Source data

========

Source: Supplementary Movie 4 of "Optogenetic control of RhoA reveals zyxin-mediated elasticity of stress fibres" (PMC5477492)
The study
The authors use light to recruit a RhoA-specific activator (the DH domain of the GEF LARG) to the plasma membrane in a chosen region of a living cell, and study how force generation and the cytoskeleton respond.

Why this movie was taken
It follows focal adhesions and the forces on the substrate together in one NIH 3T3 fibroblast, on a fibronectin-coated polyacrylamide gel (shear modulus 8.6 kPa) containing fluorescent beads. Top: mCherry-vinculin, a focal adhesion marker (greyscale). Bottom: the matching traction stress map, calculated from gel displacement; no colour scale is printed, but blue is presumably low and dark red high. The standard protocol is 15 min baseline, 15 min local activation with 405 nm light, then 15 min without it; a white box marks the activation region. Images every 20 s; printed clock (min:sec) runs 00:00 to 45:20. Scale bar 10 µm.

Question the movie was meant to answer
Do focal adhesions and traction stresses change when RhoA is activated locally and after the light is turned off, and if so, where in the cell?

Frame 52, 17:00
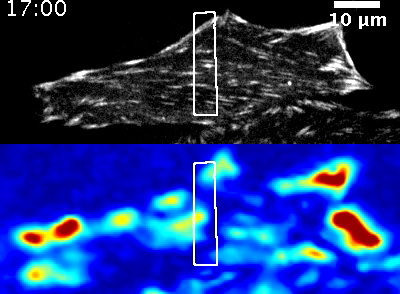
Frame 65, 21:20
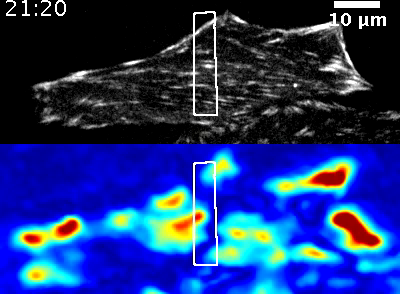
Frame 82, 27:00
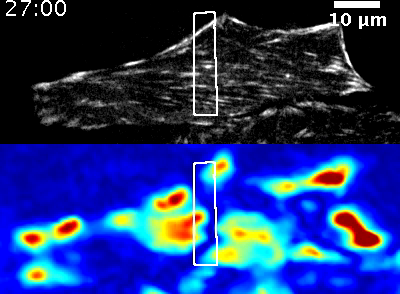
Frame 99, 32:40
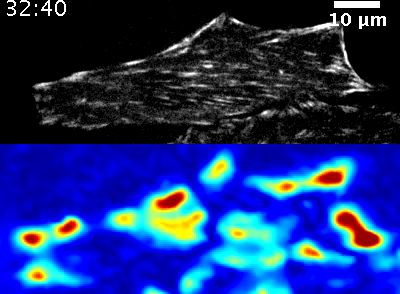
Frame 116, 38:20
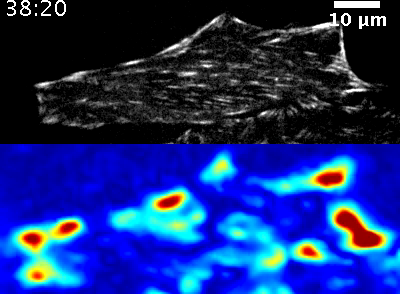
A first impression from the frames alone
Diffuse vinculin signal slowly gathers in the contracting strip while the flanks thin, then disperses. Seen: signal between plaques rises in the strip during light, falls in both flanks, and returns in the strip by about 38:00, following force in time rather than the light switch. Inference: contraction could draw cytoplasm or actin-bound vinculin inward, or the cell could thicken in the strip; alternatively, tension could recruit vinculin to actin away from adhesions. Opposite changes in strip and flanks argue for redistribution over simple brightening. A vinculin pool that reports contractile flow, separate from adhesion plaques, would be unexpected for an adhesion marker.

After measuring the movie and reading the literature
Vinculin haze gathers where the cell contracts
In the one fibroblast filmed with vinculin, the faint signal between adhesions slowly brightened in a strip made to contract with light, faded clearly on one side of it, and evened out within minutes of the light going off; the cause is untested.

What cannot be tested comes first. There is one vinculin cell and one activation, with no inert marker, no height measurement and no light-only control. The redistribution can be seen; its cause cannot.

Vinculin marks where a cell grips its substrate, and the authors used it that way: adhesion number and vinculin intensity were unaffected by local RhoA activation. The first reader noticed the faint signal between adhesions. In the strip it rises from 29 to 37 grey levels during light, while the whole cell loses about a quarter of its signal, mostly to bleaching. After correction the strip reaches 1.7 times its starting level; no equal window away from it exceeds 1.2. The left flank drops to about half and partly recovers. The right flank also drops, but after bleach correction it lies within the range seen before light and does not recover. So opposite change is established in one of two flanks. Clipped blacks make the fold changes too large.

The timing is slow. The activator, in its own movie, is half-recruited in about 0.3 min and half-gone in 0.7. The strip's vinculin takes about seven minutes to half-rise and three to half-fall. It lags traction on the way up. On the way down it is slightly ahead and returns fully, whereas traction keeps about 0.3 of its rise. This makes activator bleed-through unlikely; it resembles the course of contraction without matching force exactly.

I favour contraction gathering or thickening the cell's contents in the strip, at about even odds. Adhesions on both sides shift one to two pixels toward it and partly return, and the paper describes reversing actomyosin flow. Against this, those shifts are too small alone, and the gain is uneven and largest in rows rich in adhesions. Vinculin binding to newly built actin is a serious rival. Actin, myosin and zyxin each gain in the strip in one cell of their own, actin and zyxin sooner than vinculin. Fibre texture did not increase in the strip, though that test is weak.

The nearest paper is the source itself, which reports the gain for actin, myosin, zyxin and paxillin but scores vinculin only within adhesions. Another states that spontaneous strain sites accumulate no vinculin; a third measured only thresholded adhesions. What is left as new is a slower vinculin gain between adhesions in one cell. Comparing vinculin with an inert marker, or with a mutant that cannot bind actin, would decide between gathering and binding.

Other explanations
1. Actin-bound vinculin outside adhesions (about 33%). For: actin and myosin rise in strips in their own movies; the gain is uneven and largest near the box. Against: vinculin's half-rise (6.7-7.7 min) is later than actin (2.0-2.3) or zyxin (3.0-3.3) and nearest myosin (5.7), one different cell each. Fibre texture in the strip did not increase (0.59 to 0.48), while it rose in both flanks (0.38 to 0.55, 0.39 to 0.51); this test is weak and the strip value may be affected by the box.
2. Indirect recruitment with zyxin or paxillin to strained fibres (about 5%). For: both accumulate in this system. Against: spontaneous strain sites are stated to accumulate no vinculin.
3. Bleed-through of the YFP activator or 405 nm photoconversion (about 3%). Against: prGEF is half-recruited in 0.3 min and half-gone in 0.7 min, one cell; photoconversion was not directly tested.
4. Focus, bleaching, plaque haze, box or display effects (about 9%). Against: steady sharpness and null windows, no step in the fixed-mask trace at box on/off, bleaching would darken the strip. For: gain is largest in rows rich in plaques, so out-of-focus plaque light could add; clipping inflates size.

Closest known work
Nearest, opened: PMC5477492 (the source). Same: reversible gain of actin, MLC, zyxin and paxillin in the activated strip, with inward flow. Different and left as new: the same kind of gain for vinculin between adhesions, slower, in one cell.
PMC3749209 (opened at matching passages): paxillin and zyxin go to stress-fibre strain sites, which it says accumulate no vinculin. Different: spontaneous local strain, seconds, no RhoA stimulation.
PMC5309899 (opened at matching passages): optogenetic RhoA with vinculin-iRFP in MDCK cells; contraction gave no systematic adhesion change. Different: thresholded adhesions only.
PMC11217342 (abstract only): local KANK1-talin linkage gathers myosin and actin near one adhesion. Different: adhesion sliding, not diffuse vinculin.
PMC5384775 (abstract only): actin binding affects vinculin's stiffness response. Different: no local contraction.

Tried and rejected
Rejected: uniform brightening and random drift of local signal (null windows); box-line contamination of the fixed mask (no step); activator bleed-through by kinetics; plaque convergence as the whole cause, too small.
Withdrawn on re-check: loss in both flanks (right flank about 0.88 corrected, inside the null); unchanged strip plaque contrast during light (the filter can include the box; raw contrast 107 to 79 under light, 92 after); exact following of force.
Inconclusive: fibre texture; share of signal by column, strip 0.103 to 0.149 and x120-150 0.095 to 0.060, which cannot separate flow from exchange. The zyxin ratio is inflated by near-black flanks. Patches touching the box may bias plaque shifts toward zero.

========

● **TASK DESCRIPTION**: The answer must be a word-for-word copy of all the entries, containing no pictures.

● **RESULT BELOW**:
Source: Supplementary Movie 4 of "Optogenetic control of RhoA reveals zyxin-mediated elasticity of stress fibres" (PMC5477492)
The study
The authors use light to recruit a RhoA-specific activator (the DH domain of the GEF LARG) to the plasma membrane in a chosen region of a living cell, and study how force generation and the cytoskeleton respond.

Why this movie was taken
It follows focal adhesions and the forces on the substrate together in one NIH 3T3 fibroblast, on a fibronectin-coated polyacrylamide gel (shear modulus 8.6 kPa) containing fluorescent beads. Top: mCherry-vinculin, a focal adhesion marker (greyscale). Bottom: the matching traction stress map, calculated from gel displacement; no colour scale is printed, but blue is presumably low and dark red high. The standard protocol is 15 min baseline, 15 min local activation with 405 nm light, then 15 min without it; a white box marks the activation region. Images every 20 s; printed clock (min:sec) runs 00:00 to 45:20. Scale bar 10 µm.

Question the movie was meant to answer
Do focal adhesions and traction stresses change when RhoA is activated locally and after the light is turned off, and if so, where in the cell?

Frame 52, 17:00
Frame 65, 21:20
Frame 82, 27:00
Frame 99, 32:40
Frame 116, 38:20
A first impression from the frames alone
Diffuse vinculin signal slowly gathers in the contracting strip while the flanks thin, then disperses. Seen: signal between plaques rises in the strip during light, falls in both flanks, and returns in the strip by about 38:00, following force in time rather than the light switch. Inference: contraction could draw cytoplasm or actin-bound vinculin inward, or the cell could thicken in the strip; alternatively, tension could recruit vinculin to actin away from adhesions. Opposite changes in strip and flanks argue for redistribution over simple brightening. A vinculin pool that reports contractile flow, separate from adhesion plaques, would be unexpected for an adhesion marker.

After measuring the movie and reading the literature
Vinculin haze gathers where the cell contracts
In the one fibroblast filmed with vinculin, the faint signal between adhesions slowly brightened in a strip made to contract with light, faded clearly on one side of it, and evened out within minutes of the light going off; the cause is untested.

What cannot be tested comes first. There is one vinculin cell and one activation, with no inert marker, no height measurement and no light-only control. The redistribution can be seen; its cause cannot.

Vinculin marks where a cell grips its substrate, and the authors used it that way: adhesion number and vinculin intensity were unaffected by local RhoA activation. The first reader noticed the faint signal between adhesions. In the strip it rises from 29 to 37 grey levels during light, while the whole cell loses about a quarter of its signal, mostly to bleaching. After correction the strip reaches 1.7 times its starting level; no equal window away from it exceeds 1.2. The left flank drops to about half and partly recovers. The right flank also drops, but after bleach correction it lies within the range seen before light and does not recover. So opposite change is established in one of two flanks. Clipped blacks make the fold changes too large.

The timing is slow. The activator, in its own movie, is half-recruited in about 0.3 min and half-gone in 0.7. The strip's vinculin takes about seven minutes to half-rise and three to half-fall. It lags traction on the way up. On the way down it is slightly ahead and returns fully, whereas traction keeps about 0.3 of its rise. This makes activator bleed-through unlikely; it resembles the course of contraction without matching force exactly.

I favour contraction gathering or thickening the cell's contents in the strip, at about even odds. Adhesions on both sides shift one to two pixels toward it and partly return, and the paper describes reversing actomyosin flow. Against this, those shifts are too small alone, and the gain is uneven and largest in rows rich in adhesions. Vinculin binding to newly built actin is a serious rival. Actin, myosin and zyxin each gain in the strip in one cell of their own, actin and zyxin sooner than vinculin. Fibre texture did not increase in the strip, though that test is weak.

The nearest paper is the source itself, which reports the gain for actin, myosin, zyxin and paxillin but scores vinculin only within adhesions. Another states that spontaneous strain sites accumulate no vinculin; a third measured only thresholded adhesions. What is left as new is a slower vinculin gain between adhesions in one cell. Comparing vinculin with an inert marker, or with a mutant that cannot bind actin, would decide between gathering and binding.

Other explanations
1. Actin-bound vinculin outside adhesions (about 33%). For: actin and myosin rise in strips in their own movies; the gain is uneven and largest near the box. Against: vinculin's half-rise (6.7-7.7 min) is later than actin (2.0-2.3) or zyxin (3.0-3.3) and nearest myosin (5.7), one different cell each. Fibre texture in the strip did not increase (0.59 to 0.48), while it rose in both flanks (0.38 to 0.55, 0.39 to 0.51); this test is weak and the strip value may be affected by the box.
2. Indirect recruitment with zyxin or paxillin to strained fibres (about 5%). For: both accumulate in this system. Against: spontaneous strain sites are stated to accumulate no vinculin.
3. Bleed-through of the YFP activator or 405 nm photoconversion (about 3%). Against: prGEF is half-recruited in 0.3 min and half-gone in 0.7 min, one cell; photoconversion was not directly tested.
4. Focus, bleaching, plaque haze, box or display effects (about 9%). Against: steady sharpness and null windows, no step in the fixed-mask trace at box on/off, bleaching would darken the strip. For: gain is largest in rows rich in plaques, so out-of-focus plaque light could add; clipping inflates size.

Closest known work
Nearest, opened: PMC5477492 (the source). Same: reversible gain of actin, MLC, zyxin and paxillin in the activated strip, with inward flow. Different and left as new: the same kind of gain for vinculin between adhesions, slower, in one cell.
PMC3749209 (opened at matching passages): paxillin and zyxin go to stress-fibre strain sites, which it says accumulate no vinculin. Different: spontaneous local strain, seconds, no RhoA stimulation.
PMC5309899 (opened at matching passages): optogenetic RhoA with vinculin-iRFP in MDCK cells; contraction gave no systematic adhesion change. Different: thresholded adhesions only.
PMC11217342 (abstract only): local KANK1-talin linkage gathers myosin and actin near one adhesion. Different: adhesion sliding, not diffuse vinculin.
PMC5384775 (abstract only): actin binding affects vinculin's stiffness response. Different: no local contraction.

Tried and rejected
Rejected: uniform brightening and random drift of local signal (null windows); box-line contamination of the fixed mask (no step); activator bleed-through by kinetics; plaque convergence as the whole cause, too small.
Withdrawn on re-check: loss in both flanks (right flank about 0.88 corrected, inside the null); unchanged strip plaque contrast during light (the filter can include the box; raw contrast 107 to 79 under light, 92 after); exact following of force.
Inconclusive: fibre texture; share of signal by column, strip 0.103 to 0.149 and x120-150 0.095 to 0.060, which cannot separate flow from exchange. The zyxin ratio is inflated by near-black flanks. Patches touching the box may bias plaque shifts toward zero.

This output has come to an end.